As for legumes, they contain various proteins (lectins) which are harmful. Personally, I still eat some peanut butter - not much, and not every day. But that's it. Soy is far and away the worst of the lot, as I understand it.



As for root vegetables, they are not generally harmful, but their "value add" to your diet is calories - they generally offer far less nutritional value per gram consumed than meat, eggs, or dairy. For reference, I use the USDA Nutrient Data Lab's database - you can search for foods and find their nutrient composition:

Try searching on 100g hamburger and 100g beets.

As for legumes,

January 31, 2011 | Unregistered CommenterAnnlee

The main rationale with legumes is that they are neolithic, so they are subject to higher suspicion.

There is not much evidence against non-soy and non-peanut legumes though, especially in terms of the diseases of civilization. I think some societies eat fewer beans as they become more industrialized. For example, per capita bean consumption peaked in the US during WWII and went down from there. It has sloped back upwards a little recently (though still far below WWII levels), but this has been linked more to incoming immigrants than people increasing their bean consumption.

Legumes are low priority on the 12 steps because most people in America don’t eat legumes that much compared to wheat and grains.

I think that I have read that the Pima Indians in Mexico that eat corn and beans are much healthier than their US counterparts that switched to a more industrial diet.

There are some arguments with lectins and phytic acid, but they are not overly impressive to me:

Really not much evidence one way or the other for non-soy or non-peanut legumes, so you kind of have to decide what rationale you want to follow. Probably not worth worrying about it too much though unless you are eating a lot.

January 31, 2011 | Unregistered CommenterCPM

" feeling a little faint this morning and having to eat a handful of berries to bring me out of it"
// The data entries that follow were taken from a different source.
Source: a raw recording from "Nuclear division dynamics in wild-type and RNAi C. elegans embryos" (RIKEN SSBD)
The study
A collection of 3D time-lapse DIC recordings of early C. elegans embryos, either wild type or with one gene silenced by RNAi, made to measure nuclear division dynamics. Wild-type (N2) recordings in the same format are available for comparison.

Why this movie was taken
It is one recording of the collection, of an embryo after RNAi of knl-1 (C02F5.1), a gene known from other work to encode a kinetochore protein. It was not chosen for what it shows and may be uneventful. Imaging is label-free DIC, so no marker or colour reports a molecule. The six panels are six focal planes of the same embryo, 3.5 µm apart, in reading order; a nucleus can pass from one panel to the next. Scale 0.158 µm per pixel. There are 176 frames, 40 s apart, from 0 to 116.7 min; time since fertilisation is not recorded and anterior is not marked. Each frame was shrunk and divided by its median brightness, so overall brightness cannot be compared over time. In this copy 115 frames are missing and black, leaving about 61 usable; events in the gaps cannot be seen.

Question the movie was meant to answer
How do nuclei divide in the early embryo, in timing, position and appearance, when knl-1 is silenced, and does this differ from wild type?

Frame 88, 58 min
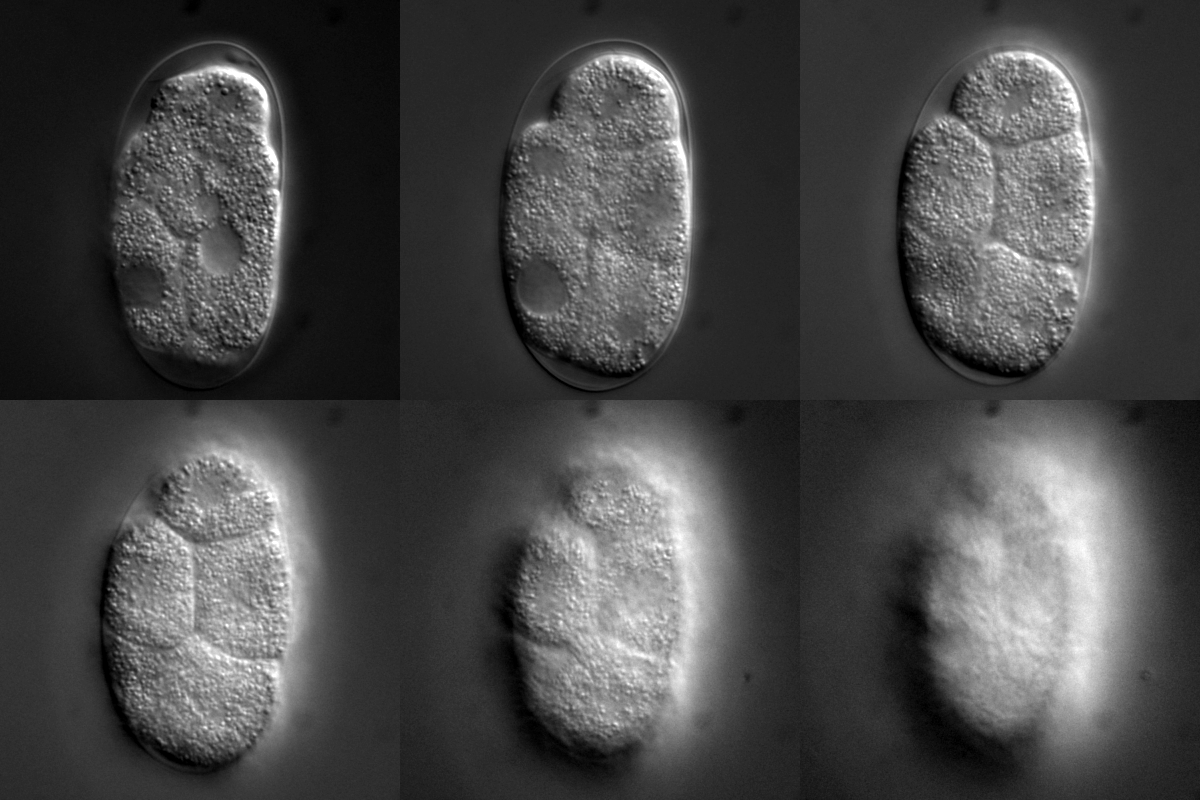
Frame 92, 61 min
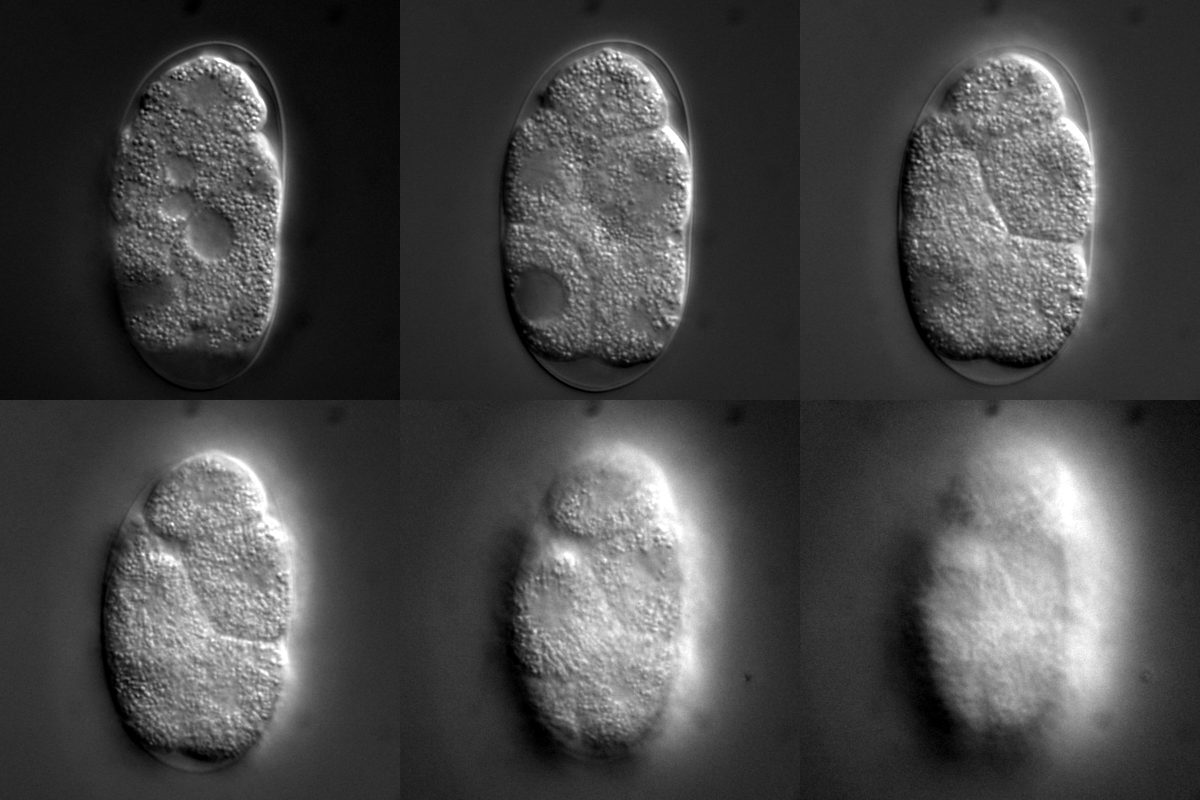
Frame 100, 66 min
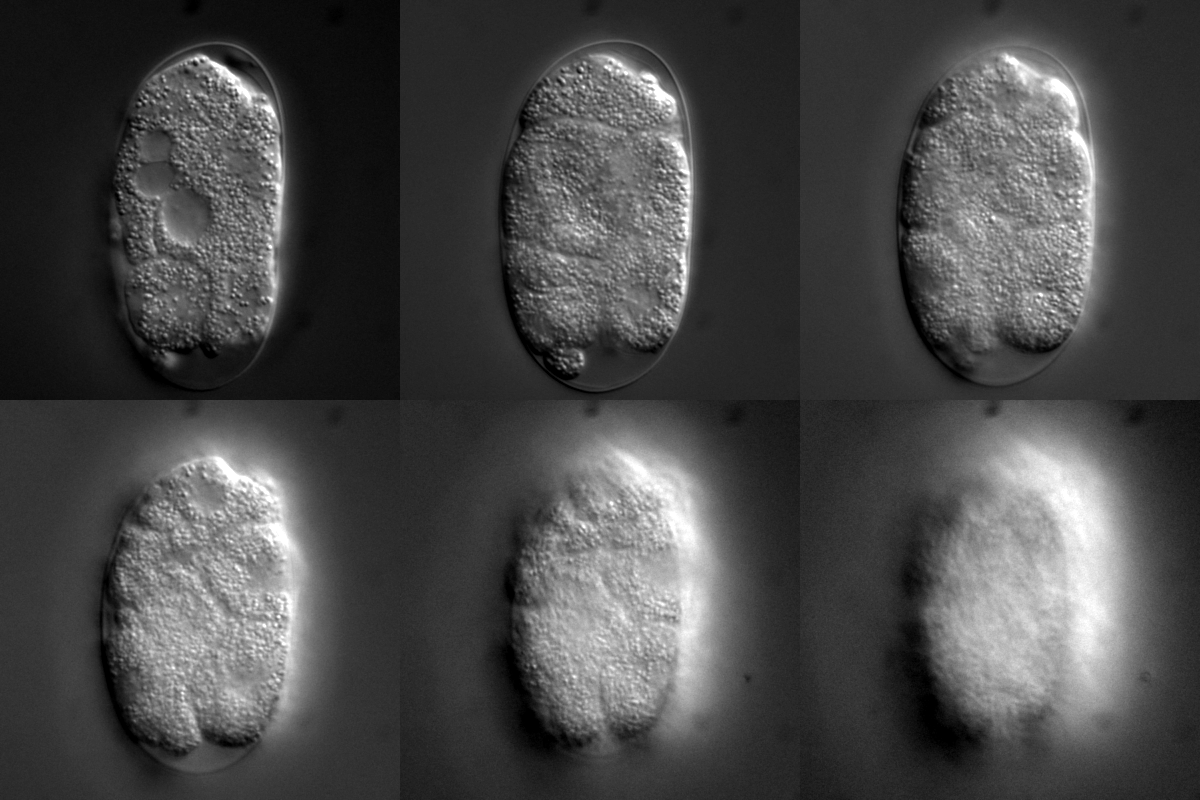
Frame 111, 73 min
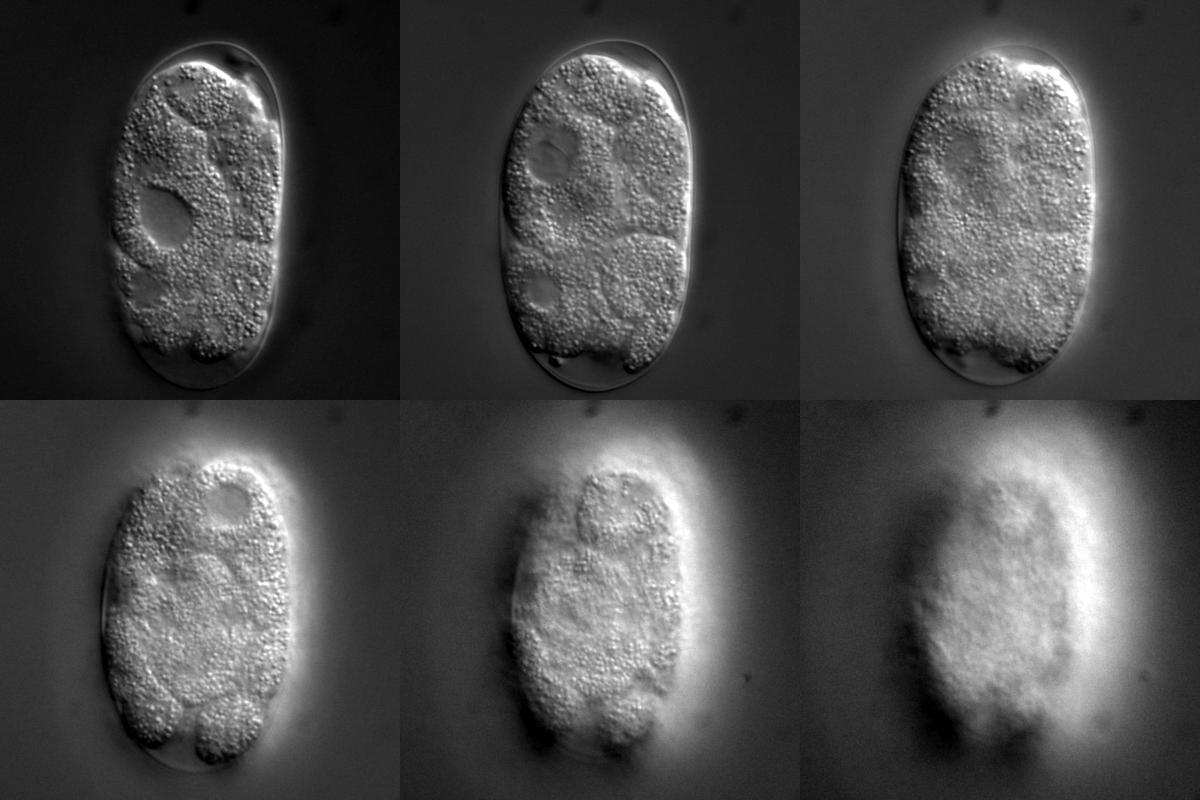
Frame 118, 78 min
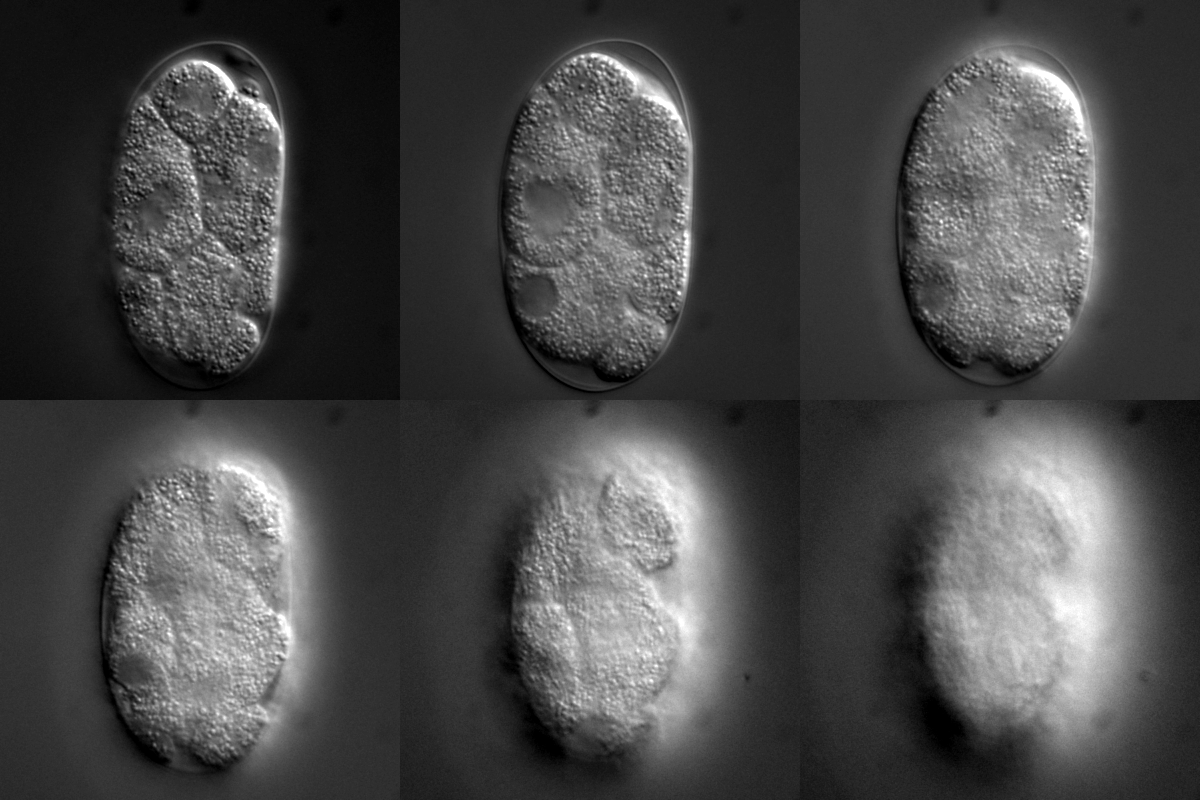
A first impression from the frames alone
A deep EMS furrow and its partial wall may have regressed around nuclei sitting in the cleavage plane, leaving one multinucleate cell. Seen: at 52.7 min a two-sided furrow pinches EMS with a granule-free zone running through it. At 58–66 min two or three sharply bordered clear nuclei touch at that site, and a short wall ends at the chain without passing between them. By 68–73 min the wall is not visible and one outline seems to enclose all three. At 78 min one rounded region loses its nuclear edges. Known: unresolved chromatin bridges can make C. elegans cytokinesis fail (PMC5820297). Inference: chromatin not pulled to the poles without KNL-1 was enclosed by envelopes in the midzone and blocked or reversed furrow closure, while earlier divisions in the same embryo closed. Why EMS would fail when AB and P1 did not is unexplained; accumulated aneuploidy or the smaller distance between reforming nuclei are possibilities. The main rival is a wall that tilted or left focus.

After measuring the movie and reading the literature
Cell division possibly undone by stuck nuclei
In one worm embryo lacking a chromosome-pulling protein, a cell pinched almost in two while its nuclei lay touching at the pinch; 25 minutes later they seem to have entered one shared division, but the movie does not show whether the pinch came undone.

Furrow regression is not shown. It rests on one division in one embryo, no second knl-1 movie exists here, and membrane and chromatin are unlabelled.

lol. fructose goes straight 2 you liver and turns you into a cow, legumes have lectins, and sometime cancer fungus, o noes ( penuts) etc. pure noise if you fast every day for 23 hrs like i do. ANYWAY avoid seed oils, hydrogenated vegetable crap ( is in everything even industrial ice cream, cheese, yogurt) avoid eating chicken, insted eat lots of yolks, butter, saturated fat use your carrots as condiments ( not main food) lots of fatty meat. try to fast or at least skip your breakfast btw what our ncestors eat > irrelevant. good luck

February 1, 2011 | Unregistered CommenterW3W3

Why avoid eating chicken ?

February 1, 2011 | Unregistered CommenterDudleyP

I get confused when it comes to green beans and green peas. As far as I know, they're techically legumes. But when people talk about legumes, all they ever talk about are beans and peanuts.

We eat a lot of green beans and peas in our house. I've read posts here on PaNu where Kurt mentions eating green beans. So what's the deal there?
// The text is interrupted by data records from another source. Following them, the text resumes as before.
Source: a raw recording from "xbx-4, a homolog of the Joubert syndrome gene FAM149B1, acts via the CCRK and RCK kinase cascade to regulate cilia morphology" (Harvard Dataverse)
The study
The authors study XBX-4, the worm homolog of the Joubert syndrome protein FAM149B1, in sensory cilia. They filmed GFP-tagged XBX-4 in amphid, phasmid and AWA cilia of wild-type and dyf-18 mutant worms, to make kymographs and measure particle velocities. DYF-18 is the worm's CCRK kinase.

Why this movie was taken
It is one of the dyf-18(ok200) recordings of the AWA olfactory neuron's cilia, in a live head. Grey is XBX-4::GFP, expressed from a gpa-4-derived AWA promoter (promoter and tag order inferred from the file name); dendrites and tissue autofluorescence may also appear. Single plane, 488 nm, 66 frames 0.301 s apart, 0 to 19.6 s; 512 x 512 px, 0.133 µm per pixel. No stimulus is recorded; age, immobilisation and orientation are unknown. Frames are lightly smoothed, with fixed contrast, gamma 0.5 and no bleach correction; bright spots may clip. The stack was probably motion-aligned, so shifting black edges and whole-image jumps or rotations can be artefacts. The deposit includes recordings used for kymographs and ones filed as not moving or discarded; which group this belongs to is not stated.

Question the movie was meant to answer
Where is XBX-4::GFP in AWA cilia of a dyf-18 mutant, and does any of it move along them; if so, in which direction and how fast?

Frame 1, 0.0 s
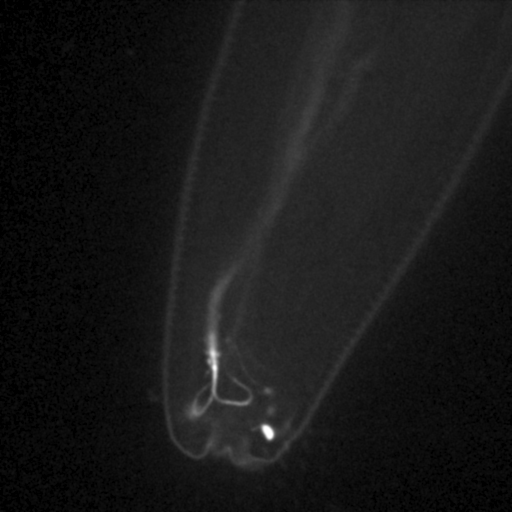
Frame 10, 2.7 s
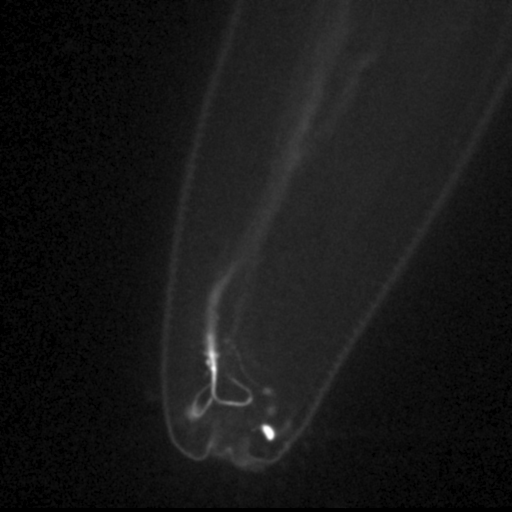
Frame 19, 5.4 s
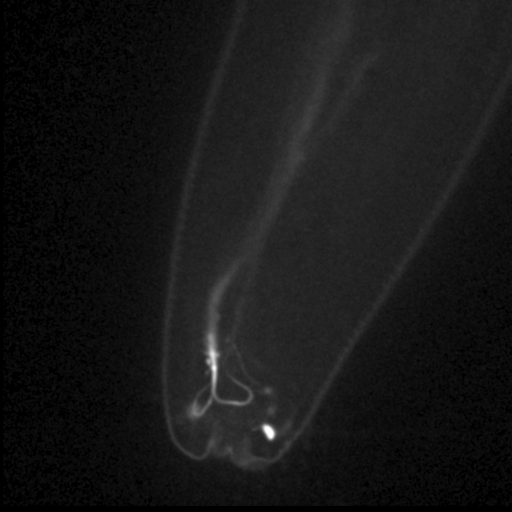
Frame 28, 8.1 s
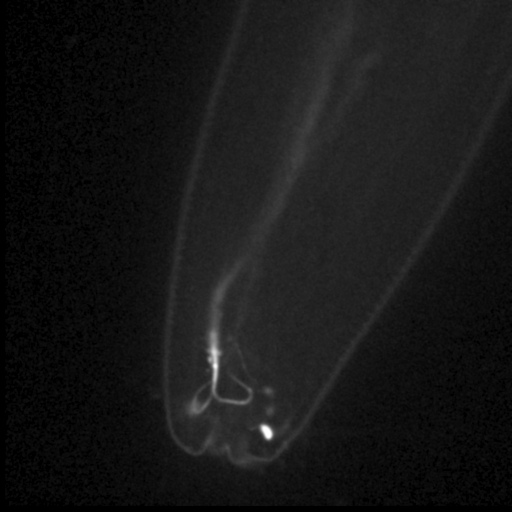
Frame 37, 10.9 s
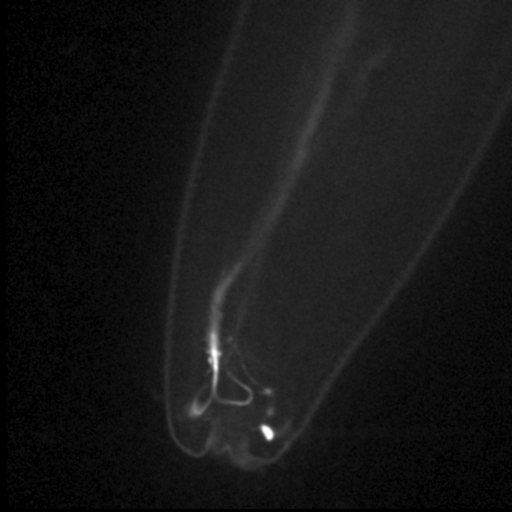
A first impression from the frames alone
Bright XBX-4 patches travel outward at about 0.3 µm/s while fainter signals return faster. Seen: patches on the looped process move away from the base at about 0.2-0.6 µm/s (mean about 0.3), keep their order and round the bend. Fainter signals move inward at about 0.8-0.9 µm/s on this process and about 1.2 µm/s on the other. Established: anterograde IFT in other worm cilia runs at about 0.75-1.2 µm/s, so only the outward leg is clearly slow. Inference: these could be oversized or jammed XBX-4 trains, a hindered or mixed-motor state without DYF-18, or moving membrane swellings that carry diffuse XBX-4. The last would not be IFT at all. A second dyf-18 recording showed faster outward traffic, so genotype alone does not set this speed.

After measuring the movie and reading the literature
Slow outward ciliary traffic in one dyf-18 animal
In one recording of a worm lacking the kinase DYF-18, three well-tracked bright spots of the ciliary protein XBX-4 crept outward along smell-neuron cilia at about 0.3 micrometres per second while fainter material returned faster, but another mutant animal showed outward traffic at 0.6 to 1.0, and no wild-type cilium here could be measured.

The cause of the slow traffic cannot be tested here: neither wild-type movie gave readable streaks (0 of 2), and there is no IFT, motor or membrane marker. What follows is one animal.

In this dyf-18 worm XBX-4 moves both ways along two AWA processes. On the looped process, kymographs on a path that follows the moving head show bright spots that leave the proximal part, round the outer bend and continue up the recurved arm. Two spots followed for 17-20 s averaged 0.29 and 0.27 um/s, at 1.4 and 1.8 times the local median brightness; two fainter streaks gave about 0.24 and 0.29. On the other process one spot nearly stood still for seven seconds and then went round the tip at about 0.5 um/s. The process kept its length and landmarks stayed put while the spots crossed them, so head movement and stack alignment do not explain it.

Fainter signals move inward. Two lines on the arm fit -0.7 to -0.8 um/s, one strong and one only about 2 SD; filtered directional energy instead peaks at -1.0 to -1.3. Inward speed is therefore about 0.7-1.3, still faster than outward. Fast outward particles were not found, but the simulated control shows adequate sensitivity in only two of three loop segments.

The spots are bright and compact, about 0.6 um long, and the process is not measurably wider there. That does not support oversized or jammed trains, and a small unresolved swelling stays possible. Motor-driven transport is my best reading at about 65%.

The other mutant recordings count against a genotype explanation. In 001 outward tracks run at 0.6 um/s near the base and 0.9-1.0 further out, with inward streaks near -2.5, at the edge of my range. In 036 weak outward traffic runs at 0.4-0.6 and inward traffic is no faster. 029 was unreadable. The 0.3 um/s class thus repeats clearly in 0 of 5 movies, and the asymmetry in 1 of 3 other dyf-18 movies. Slowing of this one animal, by cold, anaesthetic or poor health, is as natural an account as loss of DYF-18.

The paper could not be opened; its record says XBX-4 velocities in dyf-18 AWA cilia were quantified. The nearest paper I opened, PMC11593760, describes IFT in the AWA stalk. By title only, dyf-5 loss slows kinesin-2 and CCRK regulates kinesin-2 motility. This is a real movement, probably an ordinary case of a known kind. Kymographs from many mutant and wild-type animals, with an IFT-B marker and a membrane filler, would settle it.

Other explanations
What the patches are (shares sum to 100 with the 65% above):
1. Moving varicosity or membrane swelling carrying diffuse XBX-4, 20%. For: isolated bright patches, variable slow speed. Against: width 0.97-0.99 of median, but about 1.35x the diameter in a sub-resolution cilium could give 1.8x brightness unseen. Not excluded.
2. Vesicle-type transport in an ectopic branch rather than ciliary IFT, 10%. PMC11593760 reports AWA IFT in the stalk and very rarely in thin branches, and ectopic base branches when IFT is lost; the looped process is not shown to be axonemal.
3. Imaging or motion artefact, including alignment, whole-cilium sliding, or a focal intersection sweeping along a tilting cilium, 5%. Against: movement in frames 1-36, constant path length, static landmarks, different speeds at once, both directions at once, compact spots.
Why slow (a separate question, not resolved): loss of DYF-18, or the state of this one animal (cold, anaesthetic, health, light). Same-genotype 001 is faster in both directions, although its inward value is at the edge of the tested range, which favours an animal-wide slowing over a purely outward defect.

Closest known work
Nearest paper opened: PMC11593760 (passages read): IFT component OSM-6 moves in the AWA stalk, very rarely in thin branches. Same: IFT-type movement in AWA cilia. Differs: OSM-6 not XBX-4, kinesin mutants not dyf-18; its AWA speeds are in tables not seen. Left as new: slow bright XBX-4 clusters with faster return, in one dyf-18 animal, and possibly already in the authors' velocity data.
PMC9391949 (passages read): AWA cilia in dyf-18(ok200), DYF-18 upstream of DYF-5; no IFT speeds in passages seen.
Source, Maurya and Sengupta 2021 (PMC8692433): tried, not open.
Burghoorn et al. 2007 (PMC1855366): tried, not open; by title, dyf-5 mutation reduces kinesin-2 speed.
Yi et al. 2018, Traffic: not opened; by title, MAK and CCRK regulate kinesin-2 motility in C. elegans neuronal cilia. Probably the closest.
PMC11217292 (passages): dyf-5 mutations suppress hyperactive OSM-3. PMC12158429 (passages): DYF-5 and DYF-18 cited as length regulators. PMC13126320 (passages): xbx-4 behaviour, no transport seen. PMC11917482 (passages): dyf-5 and DLK-1 abundance. PMC9203973: no match for DYF-5/DYF-18/CCRK.

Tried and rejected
Could processing make it? The 040 file is single frames (no time averaging stated), a single plane, lightly smoothed, with gamma 0.5, which I inverted; black-level clipping could shift the 1.4-1.9x intensity ratios but not create moving streaks. Author alignment: rejected by path registration, static landmarks and motion in frames 1-36. A single plane means a focus sweep remains a small possibility. My temporal high-pass sharpens fast signals; shuffled time was used as its control, and the inward signal is weak without it. 001 is a mean of 3 raw frames, so brightness is not compared between movies.
Resolved swelling: not found. Fast outward traffic: not found, positive control works at 10% contrast in two loop segments only. First left path jumped to the wrong ridge, redone. First multi-movie run returned nothing, rerun. The 'distal' path in 001 left the crop and was discarded. Tracking of two proximal streaks failed. Wild-type comparison failed: no readable streaks.

February 1, 2011 | Unregistered CommenterJon

Just discovered this blog & forum. It will take awhile to read through and "digest" all the info.

I did however, just buy a LARGE bag of locally grown Pinto Beans. ( visiting Az. ) thinking up until this aft. they would be a good source of inexpensive protein. Now, not so sure.....

February 1, 2011 | Unregistered CommenterKelly

Why avoid eating chicken ?


also, avoid carrageenan, monosodium glutamate (MSG) High-fructose corn syrup (HFCS)

unless you want to melt your brain @ eyes out.